The unstoppable Jackie Healy-Rae had an interesting story to tell on Radio Kerry in December 1999.
The presenter, Niall Madigan, asked him to confirm that he was one day late for the Dublin-Killarney train and a ministerial limousine took him from Leinster House to Heuston Station.
Let’s leave the rest to the late Healy-Rae of famed Kilgarvan: “Well, there’s no doubt or doubt, that’s happened. But I’ll tell you a better one than that… I don’t know if I should say it all, but it looks like I’ll have to now.
“I passed by the Curragh of Kildare one day, I was given permission to leave the house, that everything was in order, and within about 20 or 25 minutes there was a helicopter overhead in the air telling me to enter a garage. drive until I am taken back to Dublin to vote.
“And unfortunately as we were just preparing to move in, I got word on the cell phone that it was all right, the thing had been canceled at the house above, so I didn’t have to get in the helicopter.” go and go back,” he said.
Jackie Healy-Rae died in 2014, but the political house he built is still alive.
Independent TDs, like the glue that holds tottering governments together, come and go in waves, and are often the center of speculation and debate about “dogs wagging”. They were a major factor in the Inter-Party government of 1948, later very discreetly supporting the Fianna Fáil minority governments for Taoisigh Éamon de Valera and Seán Lemass.
In the chaotic period of three elections in 1981/82, they were on display again, with Tony Gregory selling his support for an inner-city Dublin development package and Limerick socialist Jim Kemmy pulling the plug on Garret’s budget. FitzGerald pulled above the VAT on children’s shoes.
But the latest crop of 21 Independents and Other TDs in today’s Dáil owes much to the fame of Jackie Healy-Rae and his colleagues Harry Blaney, Thomas Gildea of Donegal and Mildred Fox of Wicklow. The quartet was the third leg of the chair that supported Bertie Ahern’s 1997-2002 Fianna Fáil-led coalition, which defied all pundits and served a full five-year term.
The privilege of these four Independent TDs from 1997-2002 sometimes amounted to just the first chance to announce goodies for their respective backers. But the legend of their crucial power grew, and in the fall of 1999—two years after the scheme was introduced—Jackie Healy-Rae was able to casually answer “just a few millin” when asked how much he’d secured for a South Bridge project. – Kerry.
It meant that many voters, in many other constituencies, decided they wanted their “own Healy-Rae” to secure the hospital, build that bridge, fill the potholes, and take home other goodies.
The last time out, on February 7, 2020, Irish voters returned 21 Independents and others to the Dáil.
And last week, when former Fine Gael minister Joe McHugh jumped the Fine Gael ship over the mica compensation scheme, the current three-party coalition technically lost its majority of more than 80 TDs in the 160-seat Dáil.
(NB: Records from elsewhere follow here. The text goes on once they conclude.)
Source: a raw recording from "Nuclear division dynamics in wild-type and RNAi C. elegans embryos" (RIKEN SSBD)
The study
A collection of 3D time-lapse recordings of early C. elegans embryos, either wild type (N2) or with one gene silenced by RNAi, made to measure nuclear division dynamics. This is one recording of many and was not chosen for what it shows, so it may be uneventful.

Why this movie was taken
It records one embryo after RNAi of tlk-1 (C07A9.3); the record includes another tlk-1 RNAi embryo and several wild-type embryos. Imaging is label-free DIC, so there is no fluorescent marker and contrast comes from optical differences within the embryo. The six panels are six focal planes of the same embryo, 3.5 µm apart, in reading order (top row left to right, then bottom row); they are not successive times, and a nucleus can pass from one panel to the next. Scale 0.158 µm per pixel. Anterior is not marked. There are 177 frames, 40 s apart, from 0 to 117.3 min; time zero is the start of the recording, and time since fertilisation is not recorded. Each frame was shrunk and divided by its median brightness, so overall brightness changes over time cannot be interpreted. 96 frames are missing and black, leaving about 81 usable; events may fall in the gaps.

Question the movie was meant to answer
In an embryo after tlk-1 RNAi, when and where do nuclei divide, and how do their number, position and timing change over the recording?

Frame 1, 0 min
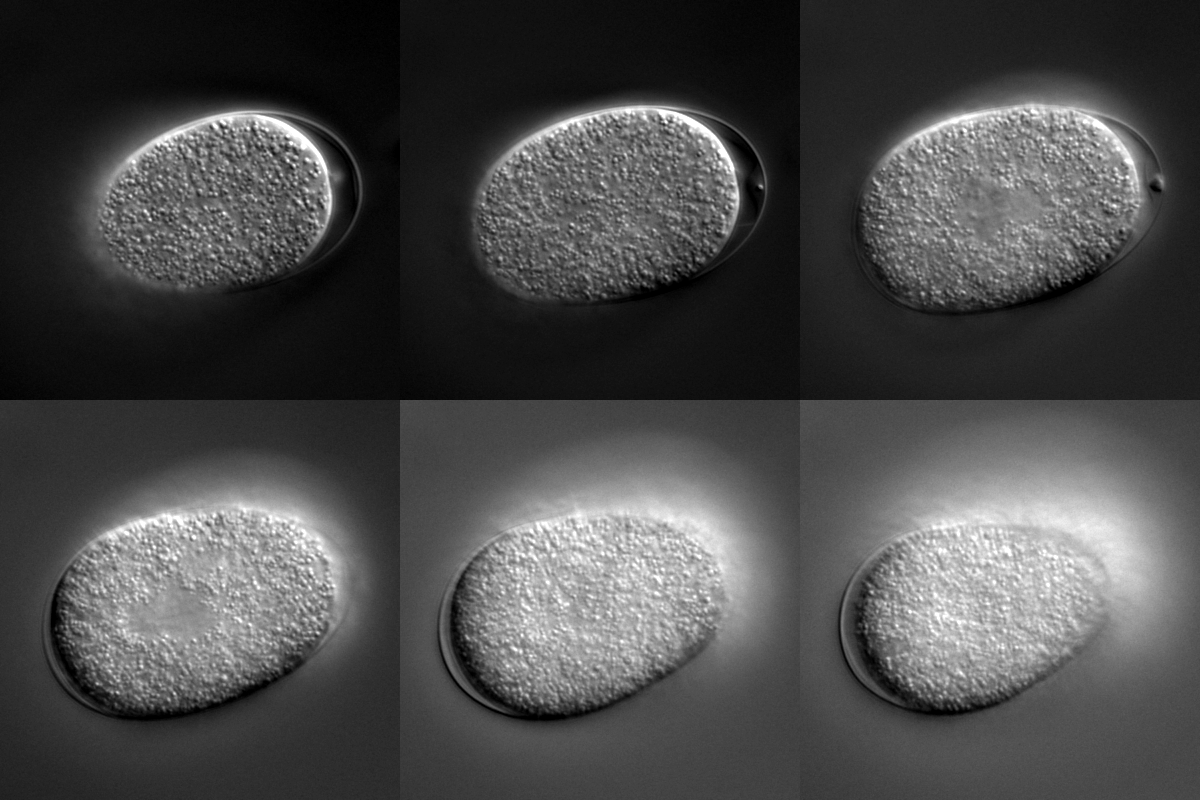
This is a one-cell C. elegans embryo, the zygote P0, inside its eggshell, with its cytoplasm packed with yolk and lipid granules. DIC shows nuclei and spindles by exclusion, as smooth areas that the granules cannot enter. Normally the maternal and paternal pronuclei meet, their envelopes break down, and a spindle forms along the long axis. Cortical pulling forces, stronger at the posterior, then shift it off-centre, so P0 divides into a larger AB and a smaller P1, which cleave on different schedules.

RNAi here targets tlk-1, the Tousled-like kinase. Work elsewhere links it to chromatin assembly and to activation of the Aurora B kinase AIR-2, and its loss to faulty chromosome segregation. The recording asks whether nuclei still divide at the right times and places.

P0 is undivided, with no furrow. The middle planes contain an irregular, granule-poor central area but no crisp, round nucleus, so P0 is probably already in mitosis, after pronuclear envelope breakdown; a nucleus lying between planes is less likely. A small body in the gap beneath the shell at one end is probably a polar body, which would make that end anterior. A single frame cannot show whether tlk-1 depletion has altered anything.

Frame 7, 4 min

Last September, Fianna Fáil lost to their Sligo-Leitrim TD, Marc MacSharry, and in May, the Green Party lost Neasa Hourigan and Patrick Costello.
Suddenly, the spotlight was once again on those Independents and Others, nine of whom had boosted the number of three-party coalitions in Micheál Martin’s election to Taoiseach on June 27, 2020.
It was reported on Sunday that the Taoiseach reached out to certain Independent TDs and bought last minute fire insurance for Tuesday’s no-confidence vote against the Coalition, driven by Sinn Féin. Mary Lou McDonald, emphasizing she would never tell another non-Sinn Féin TD how to vote, urged the Independents not to support the government.
Two strong-willed Independents, Marian Harkin of Sligo-Leitrim and Matt Shanahan, made it clear that their decisions would be guided by the interests of voters.
In the end, the government won when the Fine Gael, Fianna Fáil and the Green Party “exiles” stayed with their former and perhaps future parliamentary colleagues. Four independent TDs also voted with the government – Michael Lowry, Cathal Berry, Peter Fitzpatrick and Seán Canney.
This will bring the focus back to the promises they may or may not have made for this good deed. But in the longer term, in a changing political landscape, there is speculation that the power of Independents may well have reached its peak.